▶ EXERCISE INSTRUCTIONS
Pick out every line in the data below that holds "tagged".

▶ RECORD EXTRACTS
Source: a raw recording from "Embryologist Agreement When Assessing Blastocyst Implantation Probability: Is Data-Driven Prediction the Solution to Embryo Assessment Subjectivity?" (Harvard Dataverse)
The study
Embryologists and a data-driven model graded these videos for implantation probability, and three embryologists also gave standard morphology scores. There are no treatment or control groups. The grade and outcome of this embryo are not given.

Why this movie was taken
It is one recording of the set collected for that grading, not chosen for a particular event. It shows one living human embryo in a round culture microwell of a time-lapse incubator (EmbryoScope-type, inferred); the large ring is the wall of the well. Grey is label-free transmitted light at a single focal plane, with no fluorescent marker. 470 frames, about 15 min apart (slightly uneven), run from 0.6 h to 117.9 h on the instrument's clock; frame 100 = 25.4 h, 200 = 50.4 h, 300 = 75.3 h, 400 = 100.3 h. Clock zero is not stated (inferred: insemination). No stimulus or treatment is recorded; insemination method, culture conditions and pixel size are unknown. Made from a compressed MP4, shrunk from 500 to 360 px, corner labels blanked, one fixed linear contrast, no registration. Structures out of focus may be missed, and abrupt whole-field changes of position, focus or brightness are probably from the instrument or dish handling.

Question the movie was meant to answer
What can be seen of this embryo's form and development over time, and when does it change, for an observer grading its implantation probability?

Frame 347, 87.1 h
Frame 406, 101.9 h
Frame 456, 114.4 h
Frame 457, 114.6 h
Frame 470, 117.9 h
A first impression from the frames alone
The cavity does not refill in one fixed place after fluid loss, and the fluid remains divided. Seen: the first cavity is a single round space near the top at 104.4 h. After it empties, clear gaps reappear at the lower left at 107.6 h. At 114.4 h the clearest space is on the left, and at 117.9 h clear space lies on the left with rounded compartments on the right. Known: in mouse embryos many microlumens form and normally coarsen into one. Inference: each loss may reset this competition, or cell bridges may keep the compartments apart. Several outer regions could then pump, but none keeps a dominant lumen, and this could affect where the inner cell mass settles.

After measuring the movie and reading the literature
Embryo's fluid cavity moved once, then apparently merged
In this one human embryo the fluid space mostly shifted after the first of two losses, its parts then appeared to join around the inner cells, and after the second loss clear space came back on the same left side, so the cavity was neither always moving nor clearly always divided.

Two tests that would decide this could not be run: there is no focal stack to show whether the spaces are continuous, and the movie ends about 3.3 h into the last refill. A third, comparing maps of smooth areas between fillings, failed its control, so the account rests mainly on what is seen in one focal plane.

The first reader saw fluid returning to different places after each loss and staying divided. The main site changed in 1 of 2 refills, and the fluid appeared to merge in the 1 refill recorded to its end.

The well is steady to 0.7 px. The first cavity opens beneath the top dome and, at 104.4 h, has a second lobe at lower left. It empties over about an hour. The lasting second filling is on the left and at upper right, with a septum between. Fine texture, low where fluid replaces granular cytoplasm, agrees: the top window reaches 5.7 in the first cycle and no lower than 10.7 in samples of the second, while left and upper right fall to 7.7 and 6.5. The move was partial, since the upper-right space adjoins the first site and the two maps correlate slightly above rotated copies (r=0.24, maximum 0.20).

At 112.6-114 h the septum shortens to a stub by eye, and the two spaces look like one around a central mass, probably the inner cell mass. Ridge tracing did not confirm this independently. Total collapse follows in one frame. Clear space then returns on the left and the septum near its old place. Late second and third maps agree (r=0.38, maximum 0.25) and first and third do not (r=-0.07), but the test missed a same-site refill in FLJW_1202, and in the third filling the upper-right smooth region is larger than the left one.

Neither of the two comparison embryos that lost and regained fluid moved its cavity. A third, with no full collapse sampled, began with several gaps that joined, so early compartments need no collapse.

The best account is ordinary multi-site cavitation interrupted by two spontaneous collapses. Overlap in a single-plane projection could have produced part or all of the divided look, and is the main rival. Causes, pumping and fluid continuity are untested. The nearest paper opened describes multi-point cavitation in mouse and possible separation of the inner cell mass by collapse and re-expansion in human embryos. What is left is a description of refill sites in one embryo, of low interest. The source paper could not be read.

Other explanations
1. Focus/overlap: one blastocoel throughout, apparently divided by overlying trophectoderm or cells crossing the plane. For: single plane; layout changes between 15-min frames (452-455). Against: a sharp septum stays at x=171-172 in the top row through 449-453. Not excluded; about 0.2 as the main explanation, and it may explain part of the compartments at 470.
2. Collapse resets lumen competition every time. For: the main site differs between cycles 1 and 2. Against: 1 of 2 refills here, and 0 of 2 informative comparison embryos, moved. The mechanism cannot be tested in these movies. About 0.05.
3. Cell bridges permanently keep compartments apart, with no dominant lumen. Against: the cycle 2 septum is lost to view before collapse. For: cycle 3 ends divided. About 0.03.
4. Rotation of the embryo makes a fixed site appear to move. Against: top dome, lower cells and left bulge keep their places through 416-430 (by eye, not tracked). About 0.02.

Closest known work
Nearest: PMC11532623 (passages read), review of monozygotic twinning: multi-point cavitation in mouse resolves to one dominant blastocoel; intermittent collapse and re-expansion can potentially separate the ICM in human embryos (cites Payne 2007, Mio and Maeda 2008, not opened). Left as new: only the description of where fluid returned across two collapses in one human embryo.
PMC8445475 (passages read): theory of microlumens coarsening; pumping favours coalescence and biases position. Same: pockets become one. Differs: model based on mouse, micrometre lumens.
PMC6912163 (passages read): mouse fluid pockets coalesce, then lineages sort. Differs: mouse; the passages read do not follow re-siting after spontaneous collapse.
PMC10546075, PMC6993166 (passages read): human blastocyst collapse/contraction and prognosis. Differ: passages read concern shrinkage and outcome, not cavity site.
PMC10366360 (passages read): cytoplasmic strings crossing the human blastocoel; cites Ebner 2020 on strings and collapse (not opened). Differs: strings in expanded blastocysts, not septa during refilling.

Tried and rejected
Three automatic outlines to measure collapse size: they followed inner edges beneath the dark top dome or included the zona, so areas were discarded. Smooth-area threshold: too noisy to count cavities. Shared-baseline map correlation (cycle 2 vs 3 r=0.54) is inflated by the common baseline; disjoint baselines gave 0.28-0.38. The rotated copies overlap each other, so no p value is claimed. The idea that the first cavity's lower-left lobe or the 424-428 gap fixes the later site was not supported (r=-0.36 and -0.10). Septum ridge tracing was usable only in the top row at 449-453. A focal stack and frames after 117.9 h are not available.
==
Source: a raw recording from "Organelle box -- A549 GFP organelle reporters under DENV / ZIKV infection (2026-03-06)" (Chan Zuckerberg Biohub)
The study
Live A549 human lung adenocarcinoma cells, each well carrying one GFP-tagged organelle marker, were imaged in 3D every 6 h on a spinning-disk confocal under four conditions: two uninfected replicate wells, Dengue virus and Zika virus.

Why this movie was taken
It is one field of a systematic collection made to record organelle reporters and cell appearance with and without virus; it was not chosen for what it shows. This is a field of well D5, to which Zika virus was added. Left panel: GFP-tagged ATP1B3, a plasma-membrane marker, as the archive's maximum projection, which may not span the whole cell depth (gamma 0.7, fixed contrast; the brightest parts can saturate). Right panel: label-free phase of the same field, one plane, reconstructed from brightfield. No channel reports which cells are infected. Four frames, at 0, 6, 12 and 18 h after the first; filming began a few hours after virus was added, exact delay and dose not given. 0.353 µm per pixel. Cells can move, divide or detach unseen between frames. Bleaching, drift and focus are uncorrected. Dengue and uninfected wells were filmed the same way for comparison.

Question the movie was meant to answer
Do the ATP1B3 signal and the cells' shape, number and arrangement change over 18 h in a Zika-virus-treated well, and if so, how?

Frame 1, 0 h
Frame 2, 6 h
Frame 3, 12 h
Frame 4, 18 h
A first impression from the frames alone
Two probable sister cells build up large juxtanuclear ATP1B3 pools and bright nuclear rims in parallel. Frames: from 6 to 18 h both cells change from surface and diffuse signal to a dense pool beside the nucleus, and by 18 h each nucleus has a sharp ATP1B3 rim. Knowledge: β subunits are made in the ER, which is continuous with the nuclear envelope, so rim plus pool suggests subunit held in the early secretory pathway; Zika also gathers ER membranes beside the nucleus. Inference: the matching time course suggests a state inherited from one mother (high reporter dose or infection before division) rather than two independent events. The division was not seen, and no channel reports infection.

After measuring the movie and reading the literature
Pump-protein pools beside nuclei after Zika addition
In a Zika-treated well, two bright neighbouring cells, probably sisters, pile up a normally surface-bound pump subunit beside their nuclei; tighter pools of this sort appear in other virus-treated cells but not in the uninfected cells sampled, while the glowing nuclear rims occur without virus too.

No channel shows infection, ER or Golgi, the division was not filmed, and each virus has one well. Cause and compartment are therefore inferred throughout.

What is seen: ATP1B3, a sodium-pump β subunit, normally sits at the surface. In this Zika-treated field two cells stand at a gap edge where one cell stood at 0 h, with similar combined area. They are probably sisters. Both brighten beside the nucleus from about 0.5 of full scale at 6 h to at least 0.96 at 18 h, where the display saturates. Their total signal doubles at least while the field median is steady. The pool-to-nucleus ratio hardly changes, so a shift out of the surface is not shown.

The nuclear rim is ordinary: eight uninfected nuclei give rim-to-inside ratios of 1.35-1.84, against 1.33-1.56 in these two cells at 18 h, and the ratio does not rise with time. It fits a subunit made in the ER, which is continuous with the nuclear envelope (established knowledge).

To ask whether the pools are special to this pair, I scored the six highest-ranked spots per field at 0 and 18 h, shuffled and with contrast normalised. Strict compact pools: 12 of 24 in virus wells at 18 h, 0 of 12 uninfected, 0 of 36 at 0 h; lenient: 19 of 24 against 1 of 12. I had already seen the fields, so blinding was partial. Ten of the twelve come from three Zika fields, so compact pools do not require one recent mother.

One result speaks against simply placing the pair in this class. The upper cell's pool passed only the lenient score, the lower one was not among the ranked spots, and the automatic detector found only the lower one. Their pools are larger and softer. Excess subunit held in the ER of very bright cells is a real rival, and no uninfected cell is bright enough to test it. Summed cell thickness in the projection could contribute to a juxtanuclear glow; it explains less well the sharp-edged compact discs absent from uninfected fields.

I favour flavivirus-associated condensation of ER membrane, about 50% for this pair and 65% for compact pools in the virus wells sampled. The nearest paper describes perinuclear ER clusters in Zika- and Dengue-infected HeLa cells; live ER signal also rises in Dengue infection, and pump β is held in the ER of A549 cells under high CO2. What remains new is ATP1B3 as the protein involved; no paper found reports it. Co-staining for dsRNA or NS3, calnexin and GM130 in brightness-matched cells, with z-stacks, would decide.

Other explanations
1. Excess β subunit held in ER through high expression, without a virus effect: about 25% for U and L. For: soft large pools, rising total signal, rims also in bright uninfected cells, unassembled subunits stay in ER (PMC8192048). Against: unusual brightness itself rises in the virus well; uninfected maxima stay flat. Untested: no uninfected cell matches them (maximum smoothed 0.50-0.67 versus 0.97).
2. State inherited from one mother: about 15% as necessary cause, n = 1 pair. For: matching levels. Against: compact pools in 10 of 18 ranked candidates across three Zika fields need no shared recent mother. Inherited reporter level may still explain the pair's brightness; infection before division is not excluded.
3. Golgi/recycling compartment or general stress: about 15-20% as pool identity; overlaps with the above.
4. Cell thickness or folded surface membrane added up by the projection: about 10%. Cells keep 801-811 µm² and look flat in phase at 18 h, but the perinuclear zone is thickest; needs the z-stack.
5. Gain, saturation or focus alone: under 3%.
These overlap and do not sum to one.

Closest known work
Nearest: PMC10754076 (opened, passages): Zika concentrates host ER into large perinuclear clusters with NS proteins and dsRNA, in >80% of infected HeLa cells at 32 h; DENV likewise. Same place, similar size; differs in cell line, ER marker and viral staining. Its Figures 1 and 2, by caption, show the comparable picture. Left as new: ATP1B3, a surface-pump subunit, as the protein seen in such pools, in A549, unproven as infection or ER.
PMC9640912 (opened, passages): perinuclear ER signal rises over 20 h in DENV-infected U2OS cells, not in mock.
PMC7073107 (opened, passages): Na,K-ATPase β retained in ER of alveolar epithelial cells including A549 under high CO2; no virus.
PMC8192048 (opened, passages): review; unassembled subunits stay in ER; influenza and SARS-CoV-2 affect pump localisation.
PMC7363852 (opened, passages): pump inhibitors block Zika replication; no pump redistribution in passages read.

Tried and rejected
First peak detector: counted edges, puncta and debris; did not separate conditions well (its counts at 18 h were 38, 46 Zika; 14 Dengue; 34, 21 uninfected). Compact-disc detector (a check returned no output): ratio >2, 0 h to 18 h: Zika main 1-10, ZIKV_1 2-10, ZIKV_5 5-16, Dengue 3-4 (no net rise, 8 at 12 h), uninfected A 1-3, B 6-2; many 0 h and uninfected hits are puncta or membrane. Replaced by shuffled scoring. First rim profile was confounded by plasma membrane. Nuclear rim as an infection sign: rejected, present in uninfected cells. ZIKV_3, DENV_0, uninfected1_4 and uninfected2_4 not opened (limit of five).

▶ RESULT OF THIS EXERCISE
Live A549 human lung adenocarcinoma cells, each well carrying one GFP-tagged organelle marker, were imaged in 3D every 6 h on a spinning-disk confocal under four conditions: two uninfected replicate wells, Dengue virus and Zika virus.
It is one field of a systematic collection made to record organelle reporters and cell appearance with and without virus; it was not chosen for what it shows. This is a field of well D5, to which Zika virus was added. Left panel: GFP-tagged ATP1B3, a plasma-membrane marker, as the archive's maximum projection, which may not span the whole cell depth (gamma 0.7, fixed contrast; the brightest parts can saturate). Right panel: label-free phase of the same field, one plane, reconstructed from brightfield. No channel reports which cells are infected. Four frames, at 0, 6, 12 and 18 h after the first; filming began a few hours after virus was added, exact delay and dose not given. 0.353 µm per pixel. Cells can move, divide or detach unseen between frames. Bleaching, drift and focus are uncorrected. Dengue and uninfected wells were filmed the same way for comparison.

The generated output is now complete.